Moral innata y gestión política del conflicto social
- Opinión
Todas las personas de todas las culturas nacemos con una moral básica universal, que con el aprendizaje concreto adquiere las particularidades diferenciadoras o intrínsecas de cada etnia, país, pueblo, sociedad o territorio del planeta Tierra. Es decir, dicho sin ambages, no hay persona sana que venga al mundo que no contenga entre su manual o software de origen los fundamentos o conceptos preliminares para distinguir una acción buena de otra mala, tanto en conductas propias como ajenas.

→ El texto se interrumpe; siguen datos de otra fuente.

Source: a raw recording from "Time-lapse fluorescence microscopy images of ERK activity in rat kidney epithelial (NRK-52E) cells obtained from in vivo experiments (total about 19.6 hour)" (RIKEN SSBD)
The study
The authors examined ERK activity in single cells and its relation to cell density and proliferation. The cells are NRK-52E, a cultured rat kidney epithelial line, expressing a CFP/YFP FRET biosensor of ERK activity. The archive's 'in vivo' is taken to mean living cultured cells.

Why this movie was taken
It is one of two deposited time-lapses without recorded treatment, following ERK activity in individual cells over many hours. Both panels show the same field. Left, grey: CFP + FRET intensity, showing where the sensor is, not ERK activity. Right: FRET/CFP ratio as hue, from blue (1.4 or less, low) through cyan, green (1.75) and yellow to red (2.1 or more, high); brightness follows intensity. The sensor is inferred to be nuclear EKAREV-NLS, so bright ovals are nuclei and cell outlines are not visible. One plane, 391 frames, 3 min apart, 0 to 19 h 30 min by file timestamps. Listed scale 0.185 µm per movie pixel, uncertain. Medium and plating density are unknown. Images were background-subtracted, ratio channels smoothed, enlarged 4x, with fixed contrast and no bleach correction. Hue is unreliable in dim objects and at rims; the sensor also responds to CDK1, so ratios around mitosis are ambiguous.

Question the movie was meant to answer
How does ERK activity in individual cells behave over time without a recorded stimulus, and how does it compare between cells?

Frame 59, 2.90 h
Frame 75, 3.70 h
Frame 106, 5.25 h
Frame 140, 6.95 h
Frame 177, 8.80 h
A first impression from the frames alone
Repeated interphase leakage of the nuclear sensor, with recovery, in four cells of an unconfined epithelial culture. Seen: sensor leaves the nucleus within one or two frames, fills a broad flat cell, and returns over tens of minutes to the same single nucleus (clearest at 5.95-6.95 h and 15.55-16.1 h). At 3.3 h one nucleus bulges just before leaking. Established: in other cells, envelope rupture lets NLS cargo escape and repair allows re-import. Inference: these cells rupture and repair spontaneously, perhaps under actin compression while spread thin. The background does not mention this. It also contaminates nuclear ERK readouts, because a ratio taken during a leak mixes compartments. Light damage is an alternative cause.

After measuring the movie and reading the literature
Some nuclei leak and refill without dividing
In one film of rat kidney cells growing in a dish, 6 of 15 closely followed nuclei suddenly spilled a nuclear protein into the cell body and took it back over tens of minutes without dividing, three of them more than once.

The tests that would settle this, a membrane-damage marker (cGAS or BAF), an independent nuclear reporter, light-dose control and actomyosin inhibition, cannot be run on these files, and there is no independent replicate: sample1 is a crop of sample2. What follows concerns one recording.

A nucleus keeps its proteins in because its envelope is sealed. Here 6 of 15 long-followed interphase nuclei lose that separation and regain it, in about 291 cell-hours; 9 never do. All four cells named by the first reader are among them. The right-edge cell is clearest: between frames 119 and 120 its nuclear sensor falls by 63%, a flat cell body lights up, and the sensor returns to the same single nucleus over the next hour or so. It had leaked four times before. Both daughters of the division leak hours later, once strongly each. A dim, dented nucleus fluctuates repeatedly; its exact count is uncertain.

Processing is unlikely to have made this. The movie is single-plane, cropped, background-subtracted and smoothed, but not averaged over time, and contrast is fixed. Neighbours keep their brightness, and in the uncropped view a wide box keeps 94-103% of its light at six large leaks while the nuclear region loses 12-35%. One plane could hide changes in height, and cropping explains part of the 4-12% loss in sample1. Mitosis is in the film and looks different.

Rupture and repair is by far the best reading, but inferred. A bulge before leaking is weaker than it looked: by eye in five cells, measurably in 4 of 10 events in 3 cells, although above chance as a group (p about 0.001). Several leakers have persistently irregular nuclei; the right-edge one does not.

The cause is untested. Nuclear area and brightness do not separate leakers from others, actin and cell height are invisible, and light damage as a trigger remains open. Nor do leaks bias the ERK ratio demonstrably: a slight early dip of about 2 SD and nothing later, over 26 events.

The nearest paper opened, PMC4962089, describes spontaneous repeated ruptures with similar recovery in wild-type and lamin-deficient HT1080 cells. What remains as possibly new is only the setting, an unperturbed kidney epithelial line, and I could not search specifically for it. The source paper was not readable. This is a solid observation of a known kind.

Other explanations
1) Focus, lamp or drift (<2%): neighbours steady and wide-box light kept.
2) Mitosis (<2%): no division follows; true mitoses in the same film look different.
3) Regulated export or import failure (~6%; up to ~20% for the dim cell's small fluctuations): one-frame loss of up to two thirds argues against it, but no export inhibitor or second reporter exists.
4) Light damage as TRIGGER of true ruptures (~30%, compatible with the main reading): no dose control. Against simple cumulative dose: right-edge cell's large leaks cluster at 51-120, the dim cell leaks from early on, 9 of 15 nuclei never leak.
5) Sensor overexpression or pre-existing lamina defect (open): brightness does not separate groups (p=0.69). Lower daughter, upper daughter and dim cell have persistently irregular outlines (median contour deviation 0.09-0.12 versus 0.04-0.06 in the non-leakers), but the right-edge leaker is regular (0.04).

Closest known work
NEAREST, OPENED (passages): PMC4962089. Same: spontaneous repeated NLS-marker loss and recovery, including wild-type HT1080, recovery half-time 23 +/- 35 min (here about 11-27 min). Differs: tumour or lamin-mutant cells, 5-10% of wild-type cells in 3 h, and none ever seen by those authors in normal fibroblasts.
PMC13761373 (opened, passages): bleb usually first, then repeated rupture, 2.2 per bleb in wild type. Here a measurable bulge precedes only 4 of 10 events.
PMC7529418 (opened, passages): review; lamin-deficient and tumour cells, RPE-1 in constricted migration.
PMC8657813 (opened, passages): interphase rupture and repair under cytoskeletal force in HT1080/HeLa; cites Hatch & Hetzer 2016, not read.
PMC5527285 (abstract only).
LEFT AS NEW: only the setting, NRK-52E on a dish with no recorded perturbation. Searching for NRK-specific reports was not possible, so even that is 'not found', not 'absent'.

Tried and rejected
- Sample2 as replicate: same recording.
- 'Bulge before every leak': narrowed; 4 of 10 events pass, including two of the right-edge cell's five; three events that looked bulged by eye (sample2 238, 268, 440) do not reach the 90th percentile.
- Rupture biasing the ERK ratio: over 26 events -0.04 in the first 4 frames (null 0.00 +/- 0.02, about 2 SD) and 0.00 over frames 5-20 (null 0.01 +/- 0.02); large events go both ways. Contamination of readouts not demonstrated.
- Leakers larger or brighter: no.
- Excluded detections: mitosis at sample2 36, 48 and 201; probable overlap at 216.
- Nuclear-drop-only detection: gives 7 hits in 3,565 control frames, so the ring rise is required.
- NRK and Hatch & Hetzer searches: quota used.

El desarrollo y la imitación actualizan y fijan los pormenores culturales distintivos pero siempre partiendo de una base común al ser humano tomado como principio de su peculiar constitución orgánica.

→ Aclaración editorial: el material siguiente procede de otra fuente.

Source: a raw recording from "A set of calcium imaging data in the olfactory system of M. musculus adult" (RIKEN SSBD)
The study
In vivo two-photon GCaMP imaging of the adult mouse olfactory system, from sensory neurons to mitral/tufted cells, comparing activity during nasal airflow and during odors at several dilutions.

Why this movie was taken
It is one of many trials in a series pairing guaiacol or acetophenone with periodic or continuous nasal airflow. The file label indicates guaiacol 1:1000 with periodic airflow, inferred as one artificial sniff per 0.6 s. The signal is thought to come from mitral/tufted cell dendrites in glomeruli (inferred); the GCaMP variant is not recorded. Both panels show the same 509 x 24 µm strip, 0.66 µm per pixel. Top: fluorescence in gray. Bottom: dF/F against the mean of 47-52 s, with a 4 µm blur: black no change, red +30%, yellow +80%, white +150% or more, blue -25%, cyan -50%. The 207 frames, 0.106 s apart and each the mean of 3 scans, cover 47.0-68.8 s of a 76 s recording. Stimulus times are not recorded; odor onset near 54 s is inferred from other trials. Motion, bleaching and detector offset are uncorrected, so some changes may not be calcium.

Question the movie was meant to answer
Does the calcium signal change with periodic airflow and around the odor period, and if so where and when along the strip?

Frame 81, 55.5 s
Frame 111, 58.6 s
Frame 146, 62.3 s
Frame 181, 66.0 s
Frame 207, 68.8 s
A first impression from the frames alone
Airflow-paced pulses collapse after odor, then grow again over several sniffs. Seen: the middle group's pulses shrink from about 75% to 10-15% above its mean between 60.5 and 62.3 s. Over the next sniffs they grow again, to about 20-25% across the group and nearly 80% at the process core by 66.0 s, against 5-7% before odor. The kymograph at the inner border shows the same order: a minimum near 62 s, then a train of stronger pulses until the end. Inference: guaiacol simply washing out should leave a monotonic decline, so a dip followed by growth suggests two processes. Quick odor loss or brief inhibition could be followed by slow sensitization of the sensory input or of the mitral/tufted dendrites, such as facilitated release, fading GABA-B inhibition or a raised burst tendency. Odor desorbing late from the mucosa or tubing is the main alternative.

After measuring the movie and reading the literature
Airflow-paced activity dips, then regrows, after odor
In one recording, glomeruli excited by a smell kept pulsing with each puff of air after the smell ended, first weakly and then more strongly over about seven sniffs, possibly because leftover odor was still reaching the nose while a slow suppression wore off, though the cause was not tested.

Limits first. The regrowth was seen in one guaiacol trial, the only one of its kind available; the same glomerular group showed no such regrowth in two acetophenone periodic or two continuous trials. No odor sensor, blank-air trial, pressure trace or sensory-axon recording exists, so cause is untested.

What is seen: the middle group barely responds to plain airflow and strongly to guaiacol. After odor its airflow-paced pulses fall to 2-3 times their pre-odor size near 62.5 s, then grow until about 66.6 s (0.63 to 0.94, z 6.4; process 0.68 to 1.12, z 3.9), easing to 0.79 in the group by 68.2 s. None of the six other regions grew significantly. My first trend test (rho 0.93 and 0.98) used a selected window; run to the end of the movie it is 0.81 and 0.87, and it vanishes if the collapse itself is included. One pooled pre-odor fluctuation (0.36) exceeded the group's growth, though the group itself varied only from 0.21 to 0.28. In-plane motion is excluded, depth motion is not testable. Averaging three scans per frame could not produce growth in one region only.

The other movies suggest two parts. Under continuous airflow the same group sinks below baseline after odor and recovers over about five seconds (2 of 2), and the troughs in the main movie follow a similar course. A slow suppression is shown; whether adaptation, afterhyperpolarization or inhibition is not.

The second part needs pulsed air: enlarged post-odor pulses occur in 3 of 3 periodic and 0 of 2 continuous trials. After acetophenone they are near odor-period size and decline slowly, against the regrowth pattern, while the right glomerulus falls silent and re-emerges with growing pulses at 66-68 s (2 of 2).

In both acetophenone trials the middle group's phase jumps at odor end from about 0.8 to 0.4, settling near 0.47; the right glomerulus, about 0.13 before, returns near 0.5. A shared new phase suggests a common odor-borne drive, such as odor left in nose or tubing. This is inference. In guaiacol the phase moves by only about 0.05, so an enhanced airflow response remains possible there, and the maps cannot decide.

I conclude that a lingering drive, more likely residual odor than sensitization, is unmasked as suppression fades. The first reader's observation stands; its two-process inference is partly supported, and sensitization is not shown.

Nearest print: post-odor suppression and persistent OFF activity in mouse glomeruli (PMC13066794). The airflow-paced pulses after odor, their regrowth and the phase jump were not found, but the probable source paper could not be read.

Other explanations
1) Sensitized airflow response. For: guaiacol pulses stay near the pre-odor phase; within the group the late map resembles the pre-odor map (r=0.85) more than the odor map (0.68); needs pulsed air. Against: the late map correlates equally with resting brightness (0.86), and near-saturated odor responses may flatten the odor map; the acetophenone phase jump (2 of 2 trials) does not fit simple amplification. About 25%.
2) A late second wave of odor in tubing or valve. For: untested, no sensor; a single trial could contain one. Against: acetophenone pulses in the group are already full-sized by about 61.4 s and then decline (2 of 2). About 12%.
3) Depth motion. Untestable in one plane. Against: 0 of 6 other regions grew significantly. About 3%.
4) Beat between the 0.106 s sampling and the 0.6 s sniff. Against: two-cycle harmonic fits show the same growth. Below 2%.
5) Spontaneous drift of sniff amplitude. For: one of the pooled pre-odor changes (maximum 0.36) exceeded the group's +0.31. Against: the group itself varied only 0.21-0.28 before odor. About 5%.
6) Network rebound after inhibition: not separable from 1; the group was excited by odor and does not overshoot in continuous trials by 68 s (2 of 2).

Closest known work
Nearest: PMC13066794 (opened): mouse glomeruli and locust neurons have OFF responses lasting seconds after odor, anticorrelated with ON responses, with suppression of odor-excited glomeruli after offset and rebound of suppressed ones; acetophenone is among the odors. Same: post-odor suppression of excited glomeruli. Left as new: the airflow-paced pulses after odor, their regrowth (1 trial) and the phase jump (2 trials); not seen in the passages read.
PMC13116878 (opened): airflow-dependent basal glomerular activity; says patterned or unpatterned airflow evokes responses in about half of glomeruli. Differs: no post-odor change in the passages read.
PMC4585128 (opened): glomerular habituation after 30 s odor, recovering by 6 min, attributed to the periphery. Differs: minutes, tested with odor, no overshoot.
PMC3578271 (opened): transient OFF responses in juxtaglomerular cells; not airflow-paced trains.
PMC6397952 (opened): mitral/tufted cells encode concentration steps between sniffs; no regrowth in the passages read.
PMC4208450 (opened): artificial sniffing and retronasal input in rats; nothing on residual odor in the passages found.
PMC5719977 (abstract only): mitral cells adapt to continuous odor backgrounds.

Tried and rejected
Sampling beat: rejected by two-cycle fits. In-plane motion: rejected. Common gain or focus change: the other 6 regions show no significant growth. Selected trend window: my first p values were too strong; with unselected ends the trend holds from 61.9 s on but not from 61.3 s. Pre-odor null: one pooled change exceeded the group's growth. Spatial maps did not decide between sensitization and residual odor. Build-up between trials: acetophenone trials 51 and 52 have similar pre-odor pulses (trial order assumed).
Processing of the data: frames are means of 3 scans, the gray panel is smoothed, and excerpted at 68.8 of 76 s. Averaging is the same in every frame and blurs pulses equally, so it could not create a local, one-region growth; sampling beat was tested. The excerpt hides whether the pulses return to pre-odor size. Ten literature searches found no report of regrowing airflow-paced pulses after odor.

Tal teoría, todavía en ciernes o dando sus primeros pasos como corpus doctrinal probado, es defendida por algunos biólogos evolucionistas, entre otros el prestigioso científico Marc D. Hauser, que ha trabajado directamente con Noam Chomsky, padre de la revolucionaria en su tiempo gramática generativa, la cual por analogía en sus presupuestos generales ha sido adoptada por Hauser en su novedosa línea de investigación sobre moral y ética. Esta senda abre y explora horizontes, aún bastante especulativos, acerca de la moral social y las conductas éticas individuales, asuntos de enorme enjundia que requerirán esfuerzos adicionales muy importantes en las próximas décadas.
Mitos que van cayendo
La gramática generativa de Chomsky derribó el mito de lenguas de primera categoría y de segunda clase. Antes se reservaba la etiqueta premium, por así expresarlo, a los idiomas de ámbito occidental y de prestigiosos imperios históricos: árabe, chino, japonés, hindi... El resto, lenguas vernáculas de la periferia colonizada, incluso de antiguos pueblos autóctonos desplazados o masacradas por el hombre blanco, quedaban reducidas a formas de hablar inferiores o dialectos esquemáticos de salvajes o bárbaros subhumanos incapaces de elevarse a la razón suprema de los rostros pálidos.

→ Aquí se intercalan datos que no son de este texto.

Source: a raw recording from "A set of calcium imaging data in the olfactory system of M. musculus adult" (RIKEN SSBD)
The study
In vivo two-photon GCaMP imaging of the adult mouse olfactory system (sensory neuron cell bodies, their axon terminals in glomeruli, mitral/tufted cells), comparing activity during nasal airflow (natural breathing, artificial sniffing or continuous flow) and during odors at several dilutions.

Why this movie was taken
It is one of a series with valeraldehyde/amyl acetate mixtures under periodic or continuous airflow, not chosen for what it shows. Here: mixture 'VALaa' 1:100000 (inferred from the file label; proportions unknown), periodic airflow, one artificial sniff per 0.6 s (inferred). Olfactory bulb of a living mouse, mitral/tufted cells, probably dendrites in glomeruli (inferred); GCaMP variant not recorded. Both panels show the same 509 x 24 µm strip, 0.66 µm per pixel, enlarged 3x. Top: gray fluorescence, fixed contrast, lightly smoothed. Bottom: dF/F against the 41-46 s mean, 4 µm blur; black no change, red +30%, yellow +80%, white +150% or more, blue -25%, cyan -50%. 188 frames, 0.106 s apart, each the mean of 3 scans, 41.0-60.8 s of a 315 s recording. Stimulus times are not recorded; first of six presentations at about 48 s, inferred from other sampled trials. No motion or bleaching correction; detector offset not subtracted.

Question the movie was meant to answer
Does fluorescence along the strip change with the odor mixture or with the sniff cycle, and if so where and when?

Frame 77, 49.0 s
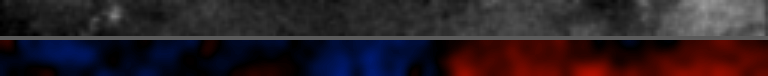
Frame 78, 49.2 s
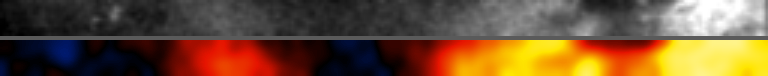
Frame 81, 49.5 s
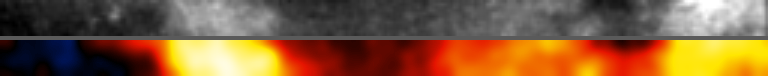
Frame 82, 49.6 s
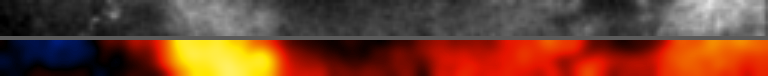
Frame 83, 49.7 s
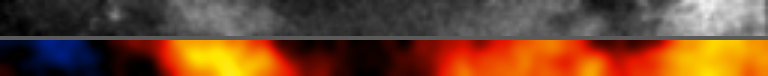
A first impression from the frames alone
Two glomeruli treat the second odor pulse in opposite ways: one repeats in full, the other only pauses in its decline. Frames and measured notes: the bright end territory reaches about 120% at 49.3 s and about 123% at 49.8 s. The late starter reaches about 130% (core 150% or more) at 49.4 s, only holds near 60% at 49.8-50.0 s, and is at baseline by 50.6 s while the end territory is still strongly active. Its onset also lags by about 0.1 s. Inference: a weakly activated glomerulus would not reach the largest relative peak, so low affinity alone explains this poorly. Strong short-term depression of its sensory terminals, receptor adaptation, or recruited inhibition could make it report odor onset while the end territory reports ongoing sniffs. It could also follow a mixture component that arrives and leaves on a different schedule.

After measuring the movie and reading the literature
One glomerulus's fading second response depends on airflow
In one field of a mouse's smell centre, one odor-responsive spot faded to a shoulder at the second sniff while a neighbour responded in full (2 of 2 sniffing movies), but under steady airflow the same spot gave a clear second response about four fifths as large (2 of 2 movies), so it is not simply a one-shot detector of odor onset.

The cause is untested: no measurement of odor in the nose, sensory-terminal movie, single-odor movie or inhibition block was available. What follows is one glomerulus in one field, four movies, one presentation each.

The contrast is real. In the main movie a dim territory left of centre rises about 0.1 s after its neighbours, peaks at 126%, and at the next sniff only holds at 55-58% before returning to baseline. Its second response is 0.46 of the first, with no resolvable second peak (1.4 SD), while an unclipped neighbour repeats at 0.96 with a 9.6 SD rebound. Ten blocks within the territory agree (0.43-0.51). Movement, clipping and spill-over do not explain it, and frame averaging was identical in movies that lack it.

The other movies narrow the claim. Under sniffing with the mixture label swapped, the shoulder returns (about 0.53): 2 of 2. Under continuous airflow the field shows two bumps about 0.64 s apart, presumably two odor pulses, and the late territory follows both, at 0.82 and 0.83: the shoulder is absent in 2 of 2. A fixed one-shot onset detector is therefore unlikely. The similar shapes with either label argue against a component on its own schedule, though proportions are unknown.

The trough is the clue. Under sniffing the late territory falls only to 0.43-0.53 of its peak, against 0.36 in the neighbour; under steady flow it falls to 0.13-0.20, against 0.42. It has little or no sniff rhythm before odor; the neighbours have a strong one that vanishes under steady flow. I infer that odor retained between sniffs keeps this glomerulus partly driven and adapted, and that steady clean air lets it reset.

A model test supports this only in part. Driven by the neighbour's input, a fixed readout, depression alone and retention alone all fit worse (cost 0.166, 0.128, 0.138) than both together (0.069). But the combined model predicts a second steady-flow pulse of about 0.57 where 0.82 is seen, its recovery time hit its limit, and its airflow rule was built in. Falling concentration at a less sensitive receptor, and inhibition, remain open. I put the reading at 0.45.

The source text was not accessible; figures 7 and S7 of what is probably Iwata et al. 2017 may plot these traces. The nearest paper opened, PMC8059884, reports glomeruli that adapt across inhalations and lose sniff coupling as concentration rises, beside others that do not. What is left as new is the switch with airflow in one glomerulus. The remaining five presentations and a measured odor trace would decide whether it is more than nasal transport.

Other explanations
1. Fixed short-term depression or a hard-wired onset detector. For: shoulder in 2/2 sniffing movies; adding depression improves the fit (cost 0.166 to 0.128). Against: the glomerulus gives 0.82-0.83 at about 0.64 s under steady flow, close to the 0.60 s sniff period; depression alone predicts about 0.57 in movie 27 (21 of 37) and, in movie 28, a second peak (14 to 22) that is not seen. Depression sustained by continued drive is not excluded; fixed form about 0.07.

2. Low sensitivity plus falling odor concentration, masked by saturation in the right/end territories. For: late onset, no tail, right territory declining from the third sniff. Against: does not explain the filled-in trough; right first peak is 4-8% higher under steady flow, so not at a hard ceiling. Fixed threshold readout fitted to steady flow (R2 0.95) gives only 0.57-0.66 under sniffing; fitted to sniffing it gives 0.74-0.84 there. About 0.22 as sole cause.

3. Recruited inhibition, stronger under sniffing. For: timing would fit. Against, weakly: the late minimum after the response is -3 to -4% of peak in all four movies, no deeper under sniffing. Not tested directly; about 0.15.

4. A mixture component on its own schedule. For: two odors. Against: swapping the label leaves the late shape nearly unchanged under both airflows; proportions unknown. About 0.08.

5. Motion, clipping, spill-over, averaging or scan order. Not supported; about 0.03.

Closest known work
Nearest opened: PMC8059884 (passages), glutamate imaging on mouse mitral/tufted dendrites in glomeruli over repeated inhalations. Same: glomeruli adapt, facilitate or stay constant over inhalations; higher concentration makes many strongly adapting and lowers sniff coherence (0.86 to 0.56); for one odor some glomeruli are sniff-coupled and others tonic. Differs: glutamate in those passages, other odors, no continuous-airflow comparison in the passages read. Left as new: the same glomerulus changing between shoulder and second peak with airflow, in one field.

PMC6397952 (passages): mitral/tufted responses depend on concentration in the previous sniff. Same: history dependence. Differs: spikes, imposed concentration steps.

PMC6597857 (passages): artificial inhalation with calcium imaging, at 0.25 Hz to minimise adaptation. Differs: single-inhalation averages.

PMC7378796 (passages): variable sniff locking of input and output. Differs: no paired-sniff odor test in the passages read.

PMC4585128 (abstract opening only): habituation after 30 s odor; much slower.

Lecoq et al. 2009, PMC6666444 (tried, not available): peripheral adaptation at high concentration in glomeruli, known only from its title and citations; perhaps the nearest mechanism.

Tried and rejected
Spill-over, movement and clipping, and unevenness within the territory (10 blocks per movie), rejected as causes. A fixed readout of the neighbour's drive was rejected as sufficient; depression alone and retention alone also fit poorly, and both together fit best but miss the second steady-flow pulse.

A first automatic peak search took the second peak as the first for the right and end territories of movie 26, corrected with fixed windows in a check. Those windows fell on the falling flank for the late territory in movies 28 and 26 (0.49, 0.67), so late ratios there come from a check. In movie 26 the late trace has no trough or second peak, so 0.53 is the level at the neighbour's second peak. Grey-panel dF/F is inflated by an unknown offset (374% against 126% in colour), so grey is used for ratios and for fluorescence changes compared across movies, not for percentages. The claim that the largest relative peak rules out low affinity is rejected: it depends on dim resting fluorescence.

El desciframiento del genoma humano deshizo asimismo otro mito, aquel que defendía la excepcionalidad del hombre en el reino animal y las diferencias cualitativas entre supuestas razas humanas. La secuencia de genes desvelaba que compartimos información similar, en porcentajes muy variables, con cualquier criatura de la naturaleza. Somos animales adaptados a nichos ambientales y culturales muy precisos, desconociéndose adonde nos llevará la evolución descrita por Darwin desde la sopa precursora de las pioneras bacterias u organismos unicelulares. Por ende, cabe afirmar con rotundidad que el racismo no tiene base científica donde sostenerse: otro mito a la basura preconizado por las ideologías supremacistas aunque sigue habiendo reticentes y relapsos que todavía se resisten a la jubilación.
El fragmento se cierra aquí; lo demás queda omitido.